Task objective: Repeat the data in full. Drop every picture.

(Data extracted from a collection)
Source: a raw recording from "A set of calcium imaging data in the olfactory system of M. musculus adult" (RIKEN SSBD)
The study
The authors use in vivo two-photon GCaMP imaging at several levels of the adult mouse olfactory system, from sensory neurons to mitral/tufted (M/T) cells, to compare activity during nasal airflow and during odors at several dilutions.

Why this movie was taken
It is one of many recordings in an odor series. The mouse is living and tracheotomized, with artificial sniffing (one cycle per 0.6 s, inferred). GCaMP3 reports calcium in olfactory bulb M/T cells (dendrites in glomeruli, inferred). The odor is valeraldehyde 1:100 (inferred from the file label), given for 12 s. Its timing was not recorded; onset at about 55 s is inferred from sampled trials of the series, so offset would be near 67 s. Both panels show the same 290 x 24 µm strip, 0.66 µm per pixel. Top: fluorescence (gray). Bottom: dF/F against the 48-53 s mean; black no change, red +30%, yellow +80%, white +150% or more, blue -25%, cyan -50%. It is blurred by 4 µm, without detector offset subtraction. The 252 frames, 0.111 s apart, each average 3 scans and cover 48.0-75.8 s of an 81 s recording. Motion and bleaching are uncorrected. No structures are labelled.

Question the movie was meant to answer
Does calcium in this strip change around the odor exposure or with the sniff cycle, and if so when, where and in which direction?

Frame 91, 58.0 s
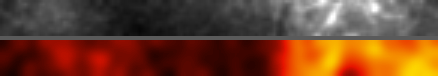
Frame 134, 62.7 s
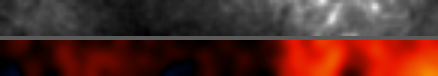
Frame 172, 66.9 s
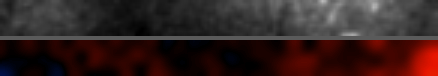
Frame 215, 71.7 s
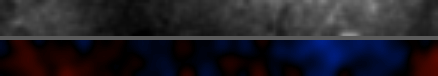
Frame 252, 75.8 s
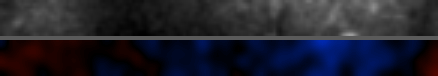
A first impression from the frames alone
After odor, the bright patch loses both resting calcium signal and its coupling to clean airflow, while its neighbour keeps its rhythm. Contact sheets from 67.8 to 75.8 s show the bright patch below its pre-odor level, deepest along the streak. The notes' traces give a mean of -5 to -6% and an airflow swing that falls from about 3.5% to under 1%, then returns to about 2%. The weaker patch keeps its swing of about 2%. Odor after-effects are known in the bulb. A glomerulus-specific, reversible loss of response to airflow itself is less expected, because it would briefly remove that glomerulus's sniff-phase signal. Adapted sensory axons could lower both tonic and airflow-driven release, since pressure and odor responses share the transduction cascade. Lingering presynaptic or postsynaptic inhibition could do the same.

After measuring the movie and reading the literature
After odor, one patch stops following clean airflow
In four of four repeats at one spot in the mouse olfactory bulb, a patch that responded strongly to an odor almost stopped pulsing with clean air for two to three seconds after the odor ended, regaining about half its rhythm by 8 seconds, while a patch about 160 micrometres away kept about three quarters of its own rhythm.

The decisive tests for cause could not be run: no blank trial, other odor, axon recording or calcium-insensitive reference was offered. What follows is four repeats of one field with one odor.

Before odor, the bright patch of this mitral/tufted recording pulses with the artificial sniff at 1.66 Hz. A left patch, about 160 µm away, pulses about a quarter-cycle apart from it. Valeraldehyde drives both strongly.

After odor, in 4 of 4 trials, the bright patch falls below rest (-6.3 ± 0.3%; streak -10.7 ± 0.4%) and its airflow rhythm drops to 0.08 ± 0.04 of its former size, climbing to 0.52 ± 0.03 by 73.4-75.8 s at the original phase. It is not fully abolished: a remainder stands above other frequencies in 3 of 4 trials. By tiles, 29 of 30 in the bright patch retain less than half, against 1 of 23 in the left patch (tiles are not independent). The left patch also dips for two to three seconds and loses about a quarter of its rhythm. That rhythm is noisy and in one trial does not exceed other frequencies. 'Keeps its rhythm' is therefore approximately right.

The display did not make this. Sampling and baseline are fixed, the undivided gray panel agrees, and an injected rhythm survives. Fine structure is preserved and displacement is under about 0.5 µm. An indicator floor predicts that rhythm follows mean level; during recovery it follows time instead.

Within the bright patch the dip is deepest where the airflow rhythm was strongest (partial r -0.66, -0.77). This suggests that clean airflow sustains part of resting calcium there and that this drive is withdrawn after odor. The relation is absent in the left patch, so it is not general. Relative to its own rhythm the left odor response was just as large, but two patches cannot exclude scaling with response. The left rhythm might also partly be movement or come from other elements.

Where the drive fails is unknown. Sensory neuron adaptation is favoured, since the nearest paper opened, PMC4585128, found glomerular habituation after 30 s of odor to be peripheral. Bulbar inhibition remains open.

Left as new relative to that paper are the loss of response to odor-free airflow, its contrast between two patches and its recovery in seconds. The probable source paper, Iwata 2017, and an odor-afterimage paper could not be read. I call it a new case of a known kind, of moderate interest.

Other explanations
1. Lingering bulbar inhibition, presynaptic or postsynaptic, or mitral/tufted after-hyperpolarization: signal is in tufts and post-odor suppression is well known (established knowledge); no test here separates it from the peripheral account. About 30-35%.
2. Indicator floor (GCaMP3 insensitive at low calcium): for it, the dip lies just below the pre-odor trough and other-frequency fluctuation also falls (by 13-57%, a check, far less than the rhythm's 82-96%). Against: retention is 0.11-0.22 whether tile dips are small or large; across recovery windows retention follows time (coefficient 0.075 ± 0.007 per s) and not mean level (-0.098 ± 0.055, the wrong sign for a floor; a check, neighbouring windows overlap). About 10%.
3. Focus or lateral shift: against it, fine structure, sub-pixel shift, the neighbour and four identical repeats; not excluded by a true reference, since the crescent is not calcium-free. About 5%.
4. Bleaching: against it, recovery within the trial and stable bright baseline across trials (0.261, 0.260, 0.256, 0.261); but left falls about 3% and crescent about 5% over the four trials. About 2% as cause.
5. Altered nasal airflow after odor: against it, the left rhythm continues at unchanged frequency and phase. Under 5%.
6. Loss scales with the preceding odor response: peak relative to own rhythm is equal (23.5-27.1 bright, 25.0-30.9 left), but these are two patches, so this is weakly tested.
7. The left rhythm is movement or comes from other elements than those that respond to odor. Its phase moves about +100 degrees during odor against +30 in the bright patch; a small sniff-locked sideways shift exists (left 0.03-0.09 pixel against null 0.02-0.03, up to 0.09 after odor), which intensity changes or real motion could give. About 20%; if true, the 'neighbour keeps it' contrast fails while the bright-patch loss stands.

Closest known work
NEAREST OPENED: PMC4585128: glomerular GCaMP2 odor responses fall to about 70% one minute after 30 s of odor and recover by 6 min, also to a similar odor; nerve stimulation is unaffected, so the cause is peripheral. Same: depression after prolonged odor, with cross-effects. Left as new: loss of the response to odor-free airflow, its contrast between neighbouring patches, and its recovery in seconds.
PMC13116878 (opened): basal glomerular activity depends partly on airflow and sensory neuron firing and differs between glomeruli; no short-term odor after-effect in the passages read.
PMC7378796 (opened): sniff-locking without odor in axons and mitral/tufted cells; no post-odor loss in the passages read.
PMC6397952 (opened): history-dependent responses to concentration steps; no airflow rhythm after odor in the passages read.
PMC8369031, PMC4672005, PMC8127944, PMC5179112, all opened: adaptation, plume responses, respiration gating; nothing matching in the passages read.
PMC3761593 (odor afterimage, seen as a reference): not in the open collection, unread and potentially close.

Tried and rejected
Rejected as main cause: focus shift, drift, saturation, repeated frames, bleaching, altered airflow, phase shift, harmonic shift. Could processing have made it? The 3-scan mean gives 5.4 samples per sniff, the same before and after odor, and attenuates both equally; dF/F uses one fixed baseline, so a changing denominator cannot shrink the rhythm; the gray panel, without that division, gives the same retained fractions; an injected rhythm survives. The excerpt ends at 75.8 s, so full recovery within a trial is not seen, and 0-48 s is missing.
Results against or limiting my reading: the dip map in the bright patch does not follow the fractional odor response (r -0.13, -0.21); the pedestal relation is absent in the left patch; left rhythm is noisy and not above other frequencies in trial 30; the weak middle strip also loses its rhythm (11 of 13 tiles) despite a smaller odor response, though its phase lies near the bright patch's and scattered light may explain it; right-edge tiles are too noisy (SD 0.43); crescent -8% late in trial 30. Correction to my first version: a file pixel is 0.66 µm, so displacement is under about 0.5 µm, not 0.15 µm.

Solution for this exercise:
Source: a raw recording from "A set of calcium imaging data in the olfactory system of M. musculus adult" (RIKEN SSBD)
The study
The authors use in vivo two-photon GCaMP imaging at several levels of the adult mouse olfactory system, from sensory neurons to mitral/tufted (M/T) cells, to compare activity during nasal airflow and during odors at several dilutions.

Why this movie was taken
It is one of many recordings in an odor series. The mouse is living and tracheotomized, with artificial sniffing (one cycle per 0.6 s, inferred). GCaMP3 reports calcium in olfactory bulb M/T cells (dendrites in glomeruli, inferred). The odor is valeraldehyde 1:100 (inferred from the file label), given for 12 s. Its timing was not recorded; onset at about 55 s is inferred from sampled trials of the series, so offset would be near 67 s. Both panels show the same 290 x 24 µm strip, 0.66 µm per pixel. Top: fluorescence (gray). Bottom: dF/F against the 48-53 s mean; black no change, red +30%, yellow +80%, white +150% or more, blue -25%, cyan -50%. It is blurred by 4 µm, without detector offset subtraction. The 252 frames, 0.111 s apart, each average 3 scans and cover 48.0-75.8 s of an 81 s recording. Motion and bleaching are uncorrected. No structures are labelled.

Question the movie was meant to answer
Does calcium in this strip change around the odor exposure or with the sniff cycle, and if so when, where and in which direction?

Frame 91, 58.0 s
Frame 134, 62.7 s
Frame 172, 66.9 s
Frame 215, 71.7 s
Frame 252, 75.8 s
A first impression from the frames alone
After odor, the bright patch loses both resting calcium signal and its coupling to clean airflow, while its neighbour keeps its rhythm. Contact sheets from 67.8 to 75.8 s show the bright patch below its pre-odor level, deepest along the streak. The notes' traces give a mean of -5 to -6% and an airflow swing that falls from about 3.5% to under 1%, then returns to about 2%. The weaker patch keeps its swing of about 2%. Odor after-effects are known in the bulb. A glomerulus-specific, reversible loss of response to airflow itself is less expected, because it would briefly remove that glomerulus's sniff-phase signal. Adapted sensory axons could lower both tonic and airflow-driven release, since pressure and odor responses share the transduction cascade. Lingering presynaptic or postsynaptic inhibition could do the same.

After measuring the movie and reading the literature
After odor, one patch stops following clean airflow
In four of four repeats at one spot in the mouse olfactory bulb, a patch that responded strongly to an odor almost stopped pulsing with clean air for two to three seconds after the odor ended, regaining about half its rhythm by 8 seconds, while a patch about 160 micrometres away kept about three quarters of its own rhythm.

The decisive tests for cause could not be run: no blank trial, other odor, axon recording or calcium-insensitive reference was offered. What follows is four repeats of one field with one odor.

Before odor, the bright patch of this mitral/tufted recording pulses with the artificial sniff at 1.66 Hz. A left patch, about 160 µm away, pulses about a quarter-cycle apart from it. Valeraldehyde drives both strongly.

After odor, in 4 of 4 trials, the bright patch falls below rest (-6.3 ± 0.3%; streak -10.7 ± 0.4%) and its airflow rhythm drops to 0.08 ± 0.04 of its former size, climbing to 0.52 ± 0.03 by 73.4-75.8 s at the original phase. It is not fully abolished: a remainder stands above other frequencies in 3 of 4 trials. By tiles, 29 of 30 in the bright patch retain less than half, against 1 of 23 in the left patch (tiles are not independent). The left patch also dips for two to three seconds and loses about a quarter of its rhythm. That rhythm is noisy and in one trial does not exceed other frequencies. 'Keeps its rhythm' is therefore approximately right.

The display did not make this. Sampling and baseline are fixed, the undivided gray panel agrees, and an injected rhythm survives. Fine structure is preserved and displacement is under about 0.5 µm. An indicator floor predicts that rhythm follows mean level; during recovery it follows time instead.

Within the bright patch the dip is deepest where the airflow rhythm was strongest (partial r -0.66, -0.77). This suggests that clean airflow sustains part of resting calcium there and that this drive is withdrawn after odor. The relation is absent in the left patch, so it is not general. Relative to its own rhythm the left odor response was just as large, but two patches cannot exclude scaling with response. The left rhythm might also partly be movement or come from other elements.

Where the drive fails is unknown. Sensory neuron adaptation is favoured, since the nearest paper opened, PMC4585128, found glomerular habituation after 30 s of odor to be peripheral. Bulbar inhibition remains open.

Left as new relative to that paper are the loss of response to odor-free airflow, its contrast between two patches and its recovery in seconds. The probable source paper, Iwata 2017, and an odor-afterimage paper could not be read. I call it a new case of a known kind, of moderate interest.

Other explanations
1. Lingering bulbar inhibition, presynaptic or postsynaptic, or mitral/tufted after-hyperpolarization: signal is in tufts and post-odor suppression is well known (established knowledge); no test here separates it from the peripheral account. About 30-35%.
2. Indicator floor (GCaMP3 insensitive at low calcium): for it, the dip lies just below the pre-odor trough and other-frequency fluctuation also falls (by 13-57%, a check, far less than the rhythm's 82-96%). Against: retention is 0.11-0.22 whether tile dips are small or large; across recovery windows retention follows time (coefficient 0.075 ± 0.007 per s) and not mean level (-0.098 ± 0.055, the wrong sign for a floor; a check, neighbouring windows overlap). About 10%.
3. Focus or lateral shift: against it, fine structure, sub-pixel shift, the neighbour and four identical repeats; not excluded by a true reference, since the crescent is not calcium-free. About 5%.
4. Bleaching: against it, recovery within the trial and stable bright baseline across trials (0.261, 0.260, 0.256, 0.261); but left falls about 3% and crescent about 5% over the four trials. About 2% as cause.
5. Altered nasal airflow after odor: against it, the left rhythm continues at unchanged frequency and phase. Under 5%.
6. Loss scales with the preceding odor response: peak relative to own rhythm is equal (23.5-27.1 bright, 25.0-30.9 left), but these are two patches, so this is weakly tested.
7. The left rhythm is movement or comes from other elements than those that respond to odor. Its phase moves about +100 degrees during odor against +30 in the bright patch; a small sniff-locked sideways shift exists (left 0.03-0.09 pixel against null 0.02-0.03, up to 0.09 after odor), which intensity changes or real motion could give. About 20%; if true, the 'neighbour keeps it' contrast fails while the bright-patch loss stands.

Closest known work
NEAREST OPENED: PMC4585128: glomerular GCaMP2 odor responses fall to about 70% one minute after 30 s of odor and recover by 6 min, also to a similar odor; nerve stimulation is unaffected, so the cause is peripheral. Same: depression after prolonged odor, with cross-effects. Left as new: loss of the response to odor-free airflow, its contrast between neighbouring patches, and its recovery in seconds.
PMC13116878 (opened): basal glomerular activity depends partly on airflow and sensory neuron firing and differs between glomeruli; no short-term odor after-effect in the passages read.
PMC7378796 (opened): sniff-locking without odor in axons and mitral/tufted cells; no post-odor loss in the passages read.
PMC6397952 (opened): history-dependent responses to concentration steps; no airflow rhythm after odor in the passages read.
PMC8369031, PMC4672005, PMC8127944, PMC5179112, all opened: adaptation, plume responses, respiration gating; nothing matching in the passages read.
PMC3761593 (odor afterimage, seen as a reference): not in the open collection, unread and potentially close.

Tried and rejected
Rejected as main cause: focus shift, drift, saturation, repeated frames, bleaching, altered airflow, phase shift, harmonic shift. Could processing have made it? The 3-scan mean gives 5.4 samples per sniff, the same before and after odor, and attenuates both equally; dF/F uses one fixed baseline, so a changing denominator cannot shrink the rhythm; the gray panel, without that division, gives the same retained fractions; an injected rhythm survives. The excerpt ends at 75.8 s, so full recovery within a trial is not seen, and 0-48 s is missing.
Results against or limiting my reading: the dip map in the bright patch does not follow the fractional odor response (r -0.13, -0.21); the pedestal relation is absent in the left patch; left rhythm is noisy and not above other frequencies in trial 30; the weak middle strip also loses its rhythm (11 of 13 tiles) despite a smaller odor response, though its phase lies near the bright patch's and scattered light may explain it; right-edge tiles are too noisy (SD 0.43); crescent -8% late in trial 30. Correction to my first version: a file pixel is 0.66 µm, so displacement is under about 0.5 µm, not 0.15 µm.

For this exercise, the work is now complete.